A manter-se este modelo, o Governo cauciona uma ideia de que os concursos de apoio ao cinema são uma distribuição automática de dinheiros públicos àqueles que se revelem mais fortes ou influentes.

O compromisso com um “reforço claro do investimento na cultura" no OE 2017 manifestado recentemente em declarações públicas pelo Sr. Primeiro-Ministro, Dr. António Costa, só pode ser saudado pelos agentes culturais, acossados desde há muito por trabalharem num sector cronicamente subfinanciado.

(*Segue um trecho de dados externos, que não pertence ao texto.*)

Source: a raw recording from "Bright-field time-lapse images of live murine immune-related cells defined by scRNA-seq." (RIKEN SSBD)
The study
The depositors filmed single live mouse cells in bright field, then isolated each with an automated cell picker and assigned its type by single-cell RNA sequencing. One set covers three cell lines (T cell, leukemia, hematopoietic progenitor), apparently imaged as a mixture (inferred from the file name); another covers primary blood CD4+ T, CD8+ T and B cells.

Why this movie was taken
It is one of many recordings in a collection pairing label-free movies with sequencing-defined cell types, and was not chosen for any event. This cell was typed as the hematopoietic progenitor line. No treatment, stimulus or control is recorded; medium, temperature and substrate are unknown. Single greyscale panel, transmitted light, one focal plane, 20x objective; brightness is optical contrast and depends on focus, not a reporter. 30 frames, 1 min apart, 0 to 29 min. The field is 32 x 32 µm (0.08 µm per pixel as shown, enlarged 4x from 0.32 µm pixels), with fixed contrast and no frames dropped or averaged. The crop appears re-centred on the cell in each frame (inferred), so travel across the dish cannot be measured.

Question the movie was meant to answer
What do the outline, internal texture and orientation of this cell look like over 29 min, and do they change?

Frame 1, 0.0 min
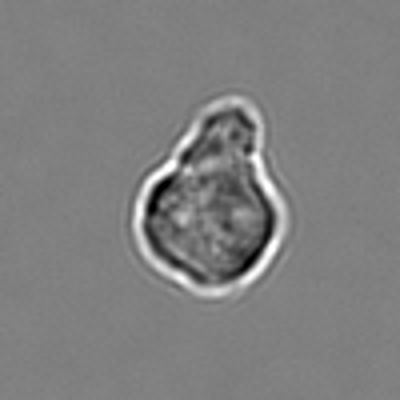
The cell is a single mouse hematopoietic progenitor, from a line whose identity was assigned afterwards by sequencing. Cells of this kind generally grow in suspension or loosely attached, with a large nucleus in a thin layer of cytoplasm. Beneath the membrane, an actin-myosin cortex sets the shape: even tension rounds the cell up, while local weakening, contraction or actin assembly lets one side bulge out, and in other leukocytes the uropod at the rear is also a lasting protrusion. With no label and no stimulus recorded, the movie asks how this outline, interior and axis behave over half an hour of unprovoked activity.

The progenitor starts out polarised. A rounded body about 12 µm across carries one blunt protrusion, roughly 5 µm wide, set off by a shallow neck, making the cell about 16 µm long. Dark granules lie inside the protrusion, so it already holds cytoplasm and probably organelles, unlike a newly formed, clear bleb. The nucleus probably fills much of the mottled body, but its border cannot be made out. The continuous, sharp edge gives no sign of rupture. One frame cannot tell a leading pseudopod from a uropod or a slowly retracting bulge; a late stage of unequal division also seems possible but less likely, given the broad neck.

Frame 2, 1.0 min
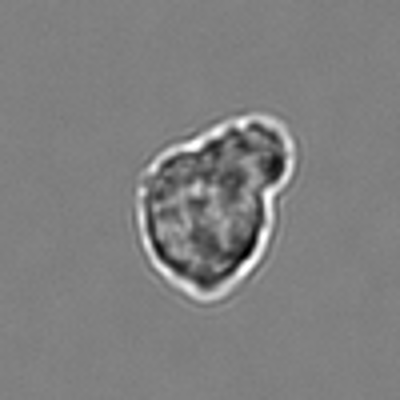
The progenitor is actively remodelling its cortex, and within a minute the protrusion has bent sideways and become stubbier instead of simply pulling in. It leans about 25° further to one flank. On the outer side of the bend the neck has smoothed into a nearly straight edge, while on the inner side it has sharpened into a notch. The body has also narrowed to about 11 µm and its far end tapers more to a point, so the whole cell did not just turn as a rigid object.

The cell is also travelling. Although the crop follows it, the fixed background texture slides past, giving about 9 µm in this minute, roughly at right angles to the knob and toward the side to which the knob now leans. Crawling and being carried or rolled by the medium are both possible, so rolling could contribute to the bend.

Uneven actomyosin tension would produce the new outline, with contraction probably stronger at the notch and relaxed cortex filling the opposite flank. Dark material now sits against the membrane beside the notch, and the mottling has rearranged, so cytoplasm probably shifted too, though focus may contribute. The neck stays broad and shows no symmetric furrow, making division less likely. Front and rear remain undecided, as the knob neither led nor trailed.

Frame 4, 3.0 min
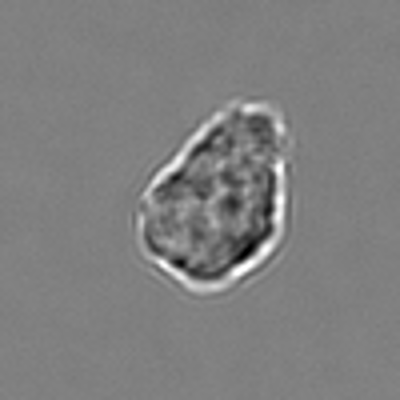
The progenitor has absorbed its knob into the body, erasing the neck while keeping nearly the same long axis. Most of this happened in the first minute: the notch opened out and the cell became a blunt, nearly parallel-sided oblong. In the second minute the former knob end narrowed again and the opposite end broadened, leaving a smooth teardrop about 16 µm long and 11 µm at its widest.

The tight cortex at the notch probably relaxed, letting cytoplasm move through the widened base; renewed contraction along the flanks could then have tapered that end. The dark material beside the notch is gone from there, which fits such mixing, although focus may contribute. So the neck was a passing constriction, which argues further against division. Persistence of the narrow end suggests that polarity outlasts individual shape changes.

Meanwhile the cell covered another 18 µm or so, still roughly broadside to its long axis. A crawling leukocyte usually advances along its polarity axis, so this sideways motion hints that the cell is being carried or rolled, and it does not identify the narrow end as front or rear. Beside the tip, the edge now fades over a short stretch, perhaps a thin ruffle or small bulge, or membrane tilted out of focus.

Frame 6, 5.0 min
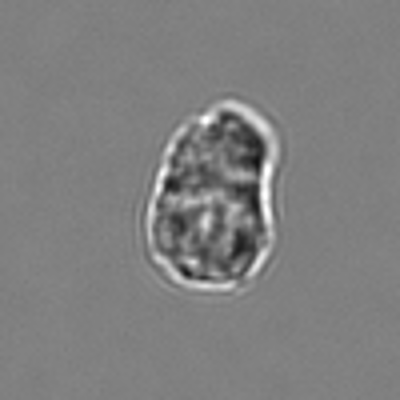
The progenitor has pushed out a new knob at the same narrow end, then widened its base until knob and body nearly merge. By 4 min a rounded cap about 6 µm wide, bounded by a notch on each side, covers the stretch where the edge had faded, which favours a small bulge as the earlier explanation. Cortex there probably weakened or assembled actin while a contractile collar formed below. The cap contains dark granular material, so it was not an empty bleb.

A minute later one notch remains near the tip, while the opposite flank is concave closer to mid-cell. If that is the same constriction, cytoplasm has moved through it into the knob, as when amoeboid leukocytes squeeze through a ring. The knob was not leading, however: the cell travelled only about 2 µm while the knob formed, then about 11 µm as its base widened, at 70-100° to the knob. The knob's formation therefore gives no support for it as the front.

The body has narrowed to about 10 µm, its texture has rearranged and the axis has turned some 30°, away from the side of travel, though out-of-plane rolling could contribute. The one-sided waist does not suggest a division furrow.

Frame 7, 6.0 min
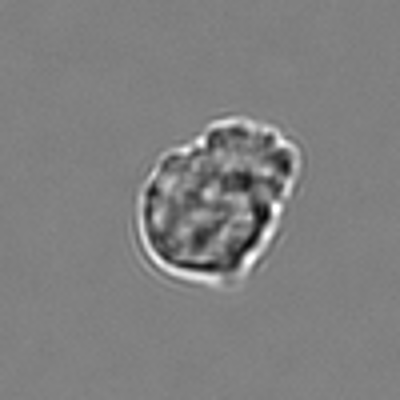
The progenitor has shortened and rounded up, while the end that carried the knob has broken into several small lobes. The cell is now about 14 by 11 µm, down from roughly 15 by 10 µm. Two bulges, the larger about 5 µm wide, share that end between sharp notches, and a shallower swelling lies on the adjoining flank. The opposite end is a smooth, rounded cap.

Activity is thus concentrated in one half, probably where cortex is weaker or more actively assembling actin, with contracted patches pinching the notches. The lobes contain dark material, so they may be filled blebs or ruffles. Their clustering at this end favours it as protrusive, but it does not lead: the cell moved only about 2 µm in this minute, and not toward the lobes. The separate notches weaken my earlier idea of one ring with cytoplasm squeezing through it.

The axis has swung back by roughly 30-45°, undoing the previous minute's turn, and the texture has rearranged, so rolling may have contributed. At the edge of the smooth cap, the outline fades at one small corner, possibly membrane out of focus.

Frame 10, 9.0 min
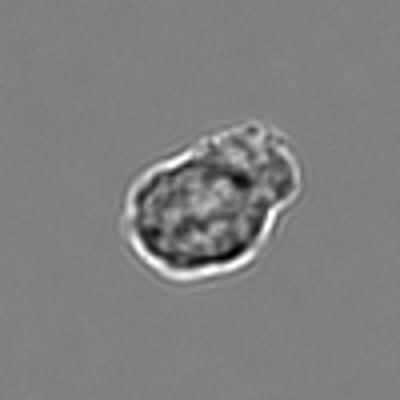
The progenitor has withdrawn its lobes, rounded up and built a new protrusion at the same end, so the site of activity outlasts each bulge. By 7 min the lobes had merged into a ragged, granular half about 10 µm wide opposite a smooth cap. A minute later most of the cell was a smooth oval, with a thin, clear-looking cap beyond a dark, nearly straight boundary. By 9 min that end had become a granular lobe about 7 µm wide, with a notch on one flank and a finely frilled edge.

This sequence fits a bleb, in which membrane lifts off the cortex before granular cytoplasm enters. The dark patch at the lobe's base could be leftover cortex or the nuclear edge. A ruffle tilted out of focus could also look clear, and the frilled edge suggests actin-driven ruffling too. My earlier argument that granules rule out a bleb origin now looks too strong, since in other cells blebs expand within about 10-30 s [PMC4632591] and filling could easily fall between frames.

The axis swung one way, then back past its start, so there is no steady turn yet. The cell moved about 12 µm over these 3 min, again mostly broadside to the active end, so that end is protrusive without leading.

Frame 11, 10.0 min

No entanto, esta aposta só será consequente se o Governo a fizer acompanhar, sem tropeços ou embaraços, de uma política cultural reconhecível, com linhas de orientação claras e regras de participação idóneas e transparentes, e com entidades públicas capazes de a executar.

O processo de nomeação de júris para os concursos públicos de apoio ao cinema que, desde 2014, a atual Direção do Instituto do Cinema e Audiovisual (ICA) executou, na vigência do anterior Governo, é um exemplo de como a aposta do Governo pode tropeçar, caso o pretenda manter. Senão vejamos: os nomes dos júris desses concursos têm sido propostos ao ICA pelos seus próprios potenciais beneficiários (associações profissionais, representantes das televisões, representantes dos operadores de audiovisual, personalidades convidadas, todos com assento na SECA – Secção Especializada do Cinema e Audiovisual do Conselho Nacional de Cultura). Neste processo, o ICA reserva-se o papel de promover a reunião desses elementos, secretariar as votações e enviar a lista final para o gabinete do responsável pela tutela da Cultura para homologação. Desta prática, resultou um insuportável ambiente de suspeição sobre decisões de apoio tomadas por júris cujo perfil, na sua ampla maioria, está muito longe dos requisitos que a Lei estabelece: “personalidades com reconhecido currículo, capacidade, idoneidade e com manifesto mérito cultural e competência para o desempenho da atividade de jurado".

Desde 2014, os abaixo-assinados e uma representativa maioria de agentes do cinema, têm-se manifestado contra a perversidade deste processo, invocando duas razões de fundo para tal:

1) a participação ativa no processo de decisões sobre apoio ao cinema de entidades privadas com interesses de mercado é incompatível com qualquer ideia de política cultural promovida pelo Estado - justificada na origem precisamente pelo reconhecimento da necessidade de regulação de mercado - visando criar condições para a existência de filmes que, pelo facto de não seguirem regras instituídas de modelos industriais, dificilmente reuniriam os meios para se concretizar;

2) manifesta impossibilidade de garantir a equidistância necessária para julgar os projetos se sobre os membros do júri - apadrinhados por cada um dos seus proponentes - não recair inevitável suspeita de que estão ali para defender o interesse direto de quem os nomeou.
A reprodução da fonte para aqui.